| EXERCISE DETAILS |
Give the data below again, word for word.

=====

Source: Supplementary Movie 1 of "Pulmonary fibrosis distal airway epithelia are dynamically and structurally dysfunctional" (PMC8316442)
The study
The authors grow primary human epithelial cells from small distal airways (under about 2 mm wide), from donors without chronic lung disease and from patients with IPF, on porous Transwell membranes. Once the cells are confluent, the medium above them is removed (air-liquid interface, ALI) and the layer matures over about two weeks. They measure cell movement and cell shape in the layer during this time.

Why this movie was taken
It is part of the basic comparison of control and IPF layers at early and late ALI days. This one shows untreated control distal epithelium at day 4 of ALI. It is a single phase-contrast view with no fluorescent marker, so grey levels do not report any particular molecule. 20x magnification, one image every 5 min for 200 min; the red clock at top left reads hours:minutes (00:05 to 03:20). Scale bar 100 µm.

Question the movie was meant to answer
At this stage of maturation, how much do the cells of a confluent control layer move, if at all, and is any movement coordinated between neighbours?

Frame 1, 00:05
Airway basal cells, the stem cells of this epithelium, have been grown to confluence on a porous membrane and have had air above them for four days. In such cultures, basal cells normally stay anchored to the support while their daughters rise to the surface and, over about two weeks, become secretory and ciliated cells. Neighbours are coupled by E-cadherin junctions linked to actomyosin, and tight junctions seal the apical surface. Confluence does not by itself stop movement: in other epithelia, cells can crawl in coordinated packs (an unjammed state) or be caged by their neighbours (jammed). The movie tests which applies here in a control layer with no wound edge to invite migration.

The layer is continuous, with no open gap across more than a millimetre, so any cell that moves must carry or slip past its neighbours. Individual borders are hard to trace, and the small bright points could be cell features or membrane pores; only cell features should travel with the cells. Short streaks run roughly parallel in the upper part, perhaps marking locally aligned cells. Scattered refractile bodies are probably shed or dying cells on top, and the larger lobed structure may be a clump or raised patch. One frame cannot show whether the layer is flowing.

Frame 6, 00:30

=====

| EXERCISE RESULT |
Source: Supplementary Movie 1 of "Pulmonary fibrosis distal airway epithelia are dynamically and structurally dysfunctional" (PMC8316442)
The study
The authors grow primary human epithelial cells from small distal airways (under about 2 mm wide), from donors without chronic lung disease and from patients with IPF, on porous Transwell membranes. Once the cells are confluent, the medium above them is removed (air-liquid interface, ALI) and the layer matures over about two weeks. They measure cell movement and cell shape in the layer during this time.

Why this movie was taken
It is part of the basic comparison of control and IPF layers at early and late ALI days. This one shows untreated control distal epithelium at day 4 of ALI. It is a single phase-contrast view with no fluorescent marker, so grey levels do not report any particular molecule. 20x magnification, one image every 5 min for 200 min; the red clock at top left reads hours:minutes (00:05 to 03:20). Scale bar 100 µm.

Question the movie was meant to answer
At this stage of maturation, how much do the cells of a confluent control layer move, if at all, and is any movement coordinated between neighbours?

Frame 1, 00:05
Airway basal cells, the stem cells of this epithelium, have been grown to confluence on a porous membrane and have had air above them for four days. In such cultures, basal cells normally stay anchored to the support while their daughters rise to the surface and, over about two weeks, become secretory and ciliated cells. Neighbours are coupled by E-cadherin junctions linked to actomyosin, and tight junctions seal the apical surface. Confluence does not by itself stop movement: in other epithelia, cells can crawl in coordinated packs (an unjammed state) or be caged by their neighbours (jammed). The movie tests which applies here in a control layer with no wound edge to invite migration.

The layer is continuous, with no open gap across more than a millimetre, so any cell that moves must carry or slip past its neighbours. Individual borders are hard to trace, and the small bright points could be cell features or membrane pores; only cell features should travel with the cells. Short streaks run roughly parallel in the upper part, perhaps marking locally aligned cells. Scattered refractile bodies are probably shed or dying cells on top, and the larger lobed structure may be a clump or raised patch. One frame cannot show whether the layer is flowing.

Frame 6, 00:30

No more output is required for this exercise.